[INFORMATION GIVEN — start]

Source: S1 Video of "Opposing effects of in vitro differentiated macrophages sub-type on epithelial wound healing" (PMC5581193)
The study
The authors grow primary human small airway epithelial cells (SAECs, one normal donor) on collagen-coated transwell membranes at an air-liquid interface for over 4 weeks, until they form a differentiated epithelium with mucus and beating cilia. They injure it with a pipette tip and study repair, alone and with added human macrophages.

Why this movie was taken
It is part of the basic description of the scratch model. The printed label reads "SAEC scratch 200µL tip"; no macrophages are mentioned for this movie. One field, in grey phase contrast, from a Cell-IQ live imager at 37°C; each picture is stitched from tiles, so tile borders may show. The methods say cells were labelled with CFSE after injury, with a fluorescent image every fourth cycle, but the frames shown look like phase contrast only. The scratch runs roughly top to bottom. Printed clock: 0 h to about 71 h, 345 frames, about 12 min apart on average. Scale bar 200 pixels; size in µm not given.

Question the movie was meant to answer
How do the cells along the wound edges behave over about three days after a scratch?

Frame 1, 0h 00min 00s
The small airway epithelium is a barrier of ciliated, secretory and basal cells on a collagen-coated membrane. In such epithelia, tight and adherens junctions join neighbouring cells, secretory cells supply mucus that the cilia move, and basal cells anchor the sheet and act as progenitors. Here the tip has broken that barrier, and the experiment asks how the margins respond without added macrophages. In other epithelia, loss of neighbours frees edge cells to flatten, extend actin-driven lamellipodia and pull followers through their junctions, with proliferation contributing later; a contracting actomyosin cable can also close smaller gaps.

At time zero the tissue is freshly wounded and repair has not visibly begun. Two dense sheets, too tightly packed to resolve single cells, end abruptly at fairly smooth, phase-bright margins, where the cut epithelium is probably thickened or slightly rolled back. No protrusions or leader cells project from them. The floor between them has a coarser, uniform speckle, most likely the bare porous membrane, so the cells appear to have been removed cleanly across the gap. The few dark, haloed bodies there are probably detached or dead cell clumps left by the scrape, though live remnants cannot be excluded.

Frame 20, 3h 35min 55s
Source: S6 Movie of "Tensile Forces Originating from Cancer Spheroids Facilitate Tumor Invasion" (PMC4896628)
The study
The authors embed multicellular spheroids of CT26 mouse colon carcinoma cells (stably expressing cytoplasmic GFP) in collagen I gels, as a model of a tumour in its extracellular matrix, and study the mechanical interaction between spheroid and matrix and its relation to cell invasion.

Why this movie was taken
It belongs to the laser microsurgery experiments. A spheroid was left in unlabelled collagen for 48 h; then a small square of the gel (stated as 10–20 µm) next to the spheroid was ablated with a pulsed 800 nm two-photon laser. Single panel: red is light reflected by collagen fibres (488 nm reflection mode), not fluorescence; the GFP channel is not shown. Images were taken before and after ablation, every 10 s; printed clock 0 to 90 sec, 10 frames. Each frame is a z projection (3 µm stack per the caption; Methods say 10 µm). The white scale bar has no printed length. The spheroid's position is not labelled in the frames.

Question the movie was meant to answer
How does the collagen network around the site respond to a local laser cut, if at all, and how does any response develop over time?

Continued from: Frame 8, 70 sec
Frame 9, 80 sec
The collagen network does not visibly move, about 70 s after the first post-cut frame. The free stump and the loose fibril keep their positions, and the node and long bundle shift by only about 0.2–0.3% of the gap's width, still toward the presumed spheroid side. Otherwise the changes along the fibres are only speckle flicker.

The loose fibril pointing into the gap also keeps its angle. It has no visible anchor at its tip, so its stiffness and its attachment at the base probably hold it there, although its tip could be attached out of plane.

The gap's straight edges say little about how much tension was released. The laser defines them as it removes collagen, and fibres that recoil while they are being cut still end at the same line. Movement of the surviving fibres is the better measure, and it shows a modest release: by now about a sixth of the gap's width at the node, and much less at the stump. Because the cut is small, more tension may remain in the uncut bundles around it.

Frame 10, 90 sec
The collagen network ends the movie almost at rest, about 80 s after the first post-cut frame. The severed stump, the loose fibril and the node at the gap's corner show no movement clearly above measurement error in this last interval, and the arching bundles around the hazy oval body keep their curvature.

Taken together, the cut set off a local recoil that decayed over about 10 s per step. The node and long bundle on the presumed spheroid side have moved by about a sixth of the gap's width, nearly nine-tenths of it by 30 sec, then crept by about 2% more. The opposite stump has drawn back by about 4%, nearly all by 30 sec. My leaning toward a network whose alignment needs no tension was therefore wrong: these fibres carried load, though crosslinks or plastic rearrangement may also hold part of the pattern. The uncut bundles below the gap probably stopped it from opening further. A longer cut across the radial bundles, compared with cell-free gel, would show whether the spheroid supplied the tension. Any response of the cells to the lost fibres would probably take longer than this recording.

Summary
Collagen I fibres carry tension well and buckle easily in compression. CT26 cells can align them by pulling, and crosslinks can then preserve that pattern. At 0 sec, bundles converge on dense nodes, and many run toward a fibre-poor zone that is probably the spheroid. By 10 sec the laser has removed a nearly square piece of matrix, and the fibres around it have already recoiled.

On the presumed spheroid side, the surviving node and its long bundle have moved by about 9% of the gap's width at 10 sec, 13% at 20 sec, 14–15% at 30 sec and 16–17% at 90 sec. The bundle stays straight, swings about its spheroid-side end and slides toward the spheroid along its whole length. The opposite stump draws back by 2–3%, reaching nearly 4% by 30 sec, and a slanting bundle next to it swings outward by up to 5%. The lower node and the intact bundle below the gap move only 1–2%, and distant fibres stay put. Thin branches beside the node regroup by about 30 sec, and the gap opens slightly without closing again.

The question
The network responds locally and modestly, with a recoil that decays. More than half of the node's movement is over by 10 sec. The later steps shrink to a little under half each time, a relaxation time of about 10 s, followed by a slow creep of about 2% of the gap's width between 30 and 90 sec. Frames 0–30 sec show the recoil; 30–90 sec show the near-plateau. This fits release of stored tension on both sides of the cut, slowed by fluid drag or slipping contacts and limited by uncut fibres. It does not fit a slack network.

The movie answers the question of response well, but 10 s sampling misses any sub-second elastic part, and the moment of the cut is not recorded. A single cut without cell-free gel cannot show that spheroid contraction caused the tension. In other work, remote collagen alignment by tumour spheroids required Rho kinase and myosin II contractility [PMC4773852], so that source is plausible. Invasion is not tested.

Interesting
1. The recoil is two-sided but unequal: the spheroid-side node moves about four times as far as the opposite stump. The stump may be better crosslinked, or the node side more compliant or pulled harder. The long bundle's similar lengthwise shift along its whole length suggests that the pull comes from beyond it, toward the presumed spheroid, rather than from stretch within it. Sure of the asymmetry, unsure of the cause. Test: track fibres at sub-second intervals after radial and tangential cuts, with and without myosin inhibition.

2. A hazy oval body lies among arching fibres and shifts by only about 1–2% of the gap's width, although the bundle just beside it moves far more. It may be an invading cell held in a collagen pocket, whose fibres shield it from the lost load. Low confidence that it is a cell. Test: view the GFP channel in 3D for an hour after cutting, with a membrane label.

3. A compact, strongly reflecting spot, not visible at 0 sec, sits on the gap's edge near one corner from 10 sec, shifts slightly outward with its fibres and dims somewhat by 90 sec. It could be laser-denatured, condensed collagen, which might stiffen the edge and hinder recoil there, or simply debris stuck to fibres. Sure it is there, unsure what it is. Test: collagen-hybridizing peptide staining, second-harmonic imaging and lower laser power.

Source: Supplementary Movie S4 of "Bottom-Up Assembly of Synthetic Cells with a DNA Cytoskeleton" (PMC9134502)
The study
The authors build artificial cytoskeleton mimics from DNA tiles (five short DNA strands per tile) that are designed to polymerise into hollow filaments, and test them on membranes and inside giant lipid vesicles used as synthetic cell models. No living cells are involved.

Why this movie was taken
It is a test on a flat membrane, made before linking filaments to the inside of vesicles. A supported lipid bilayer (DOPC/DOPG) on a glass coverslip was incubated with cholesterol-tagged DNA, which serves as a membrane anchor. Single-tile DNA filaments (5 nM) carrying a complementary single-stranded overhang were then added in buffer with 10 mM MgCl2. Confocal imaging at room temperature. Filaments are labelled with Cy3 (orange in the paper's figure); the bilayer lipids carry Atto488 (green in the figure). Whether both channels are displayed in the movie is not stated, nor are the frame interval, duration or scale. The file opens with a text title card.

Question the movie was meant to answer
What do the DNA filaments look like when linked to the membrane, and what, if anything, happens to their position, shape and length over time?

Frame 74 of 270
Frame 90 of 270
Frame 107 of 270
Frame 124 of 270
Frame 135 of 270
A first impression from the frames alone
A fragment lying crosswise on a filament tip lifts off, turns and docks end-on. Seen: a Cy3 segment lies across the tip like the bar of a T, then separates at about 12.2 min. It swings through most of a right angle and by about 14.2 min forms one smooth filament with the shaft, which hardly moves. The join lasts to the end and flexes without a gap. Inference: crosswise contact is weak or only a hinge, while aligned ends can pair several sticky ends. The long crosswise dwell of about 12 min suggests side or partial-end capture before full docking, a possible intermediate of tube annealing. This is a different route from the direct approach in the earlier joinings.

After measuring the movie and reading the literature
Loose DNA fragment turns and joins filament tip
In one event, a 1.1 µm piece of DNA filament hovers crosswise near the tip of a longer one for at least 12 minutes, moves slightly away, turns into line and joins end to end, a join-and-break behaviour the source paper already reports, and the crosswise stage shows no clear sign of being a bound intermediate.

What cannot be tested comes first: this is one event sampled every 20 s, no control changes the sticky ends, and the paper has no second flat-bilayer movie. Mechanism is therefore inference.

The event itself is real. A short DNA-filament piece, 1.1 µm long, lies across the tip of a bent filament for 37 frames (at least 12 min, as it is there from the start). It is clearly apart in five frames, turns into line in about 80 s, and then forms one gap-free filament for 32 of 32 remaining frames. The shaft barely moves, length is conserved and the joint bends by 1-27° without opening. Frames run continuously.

[INFORMATION GIVEN — finish]

- [TASK TO COMPLETE]: Look over the records above and filter for each line with the word "inside".

- [YOUR SOLUTION]:
The authors build artificial cytoskeleton mimics from DNA tiles (five short DNA strands per tile) that are designed to polymerise into hollow filaments, and test them on membranes and inside giant lipid vesicles used as synthetic cell models. No living cells are involved.
It is a test on a flat membrane, made before linking filaments to the inside of vesicles. A supported lipid bilayer (DOPC/DOPG) on a glass coverslip was incubated with cholesterol-tagged DNA, which serves as a membrane anchor. Single-tile DNA filaments (5 nM) carrying a complementary single-stranded overhang were then added in buffer with 10 mM MgCl2. Confocal imaging at room temperature. Filaments are labelled with Cy3 (orange in the paper's figure); the bilayer lipids carry Atto488 (green in the figure). Whether both channels are displayed in the movie is not stated, nor are the frame interval, duration or scale. The file opens with a text title card.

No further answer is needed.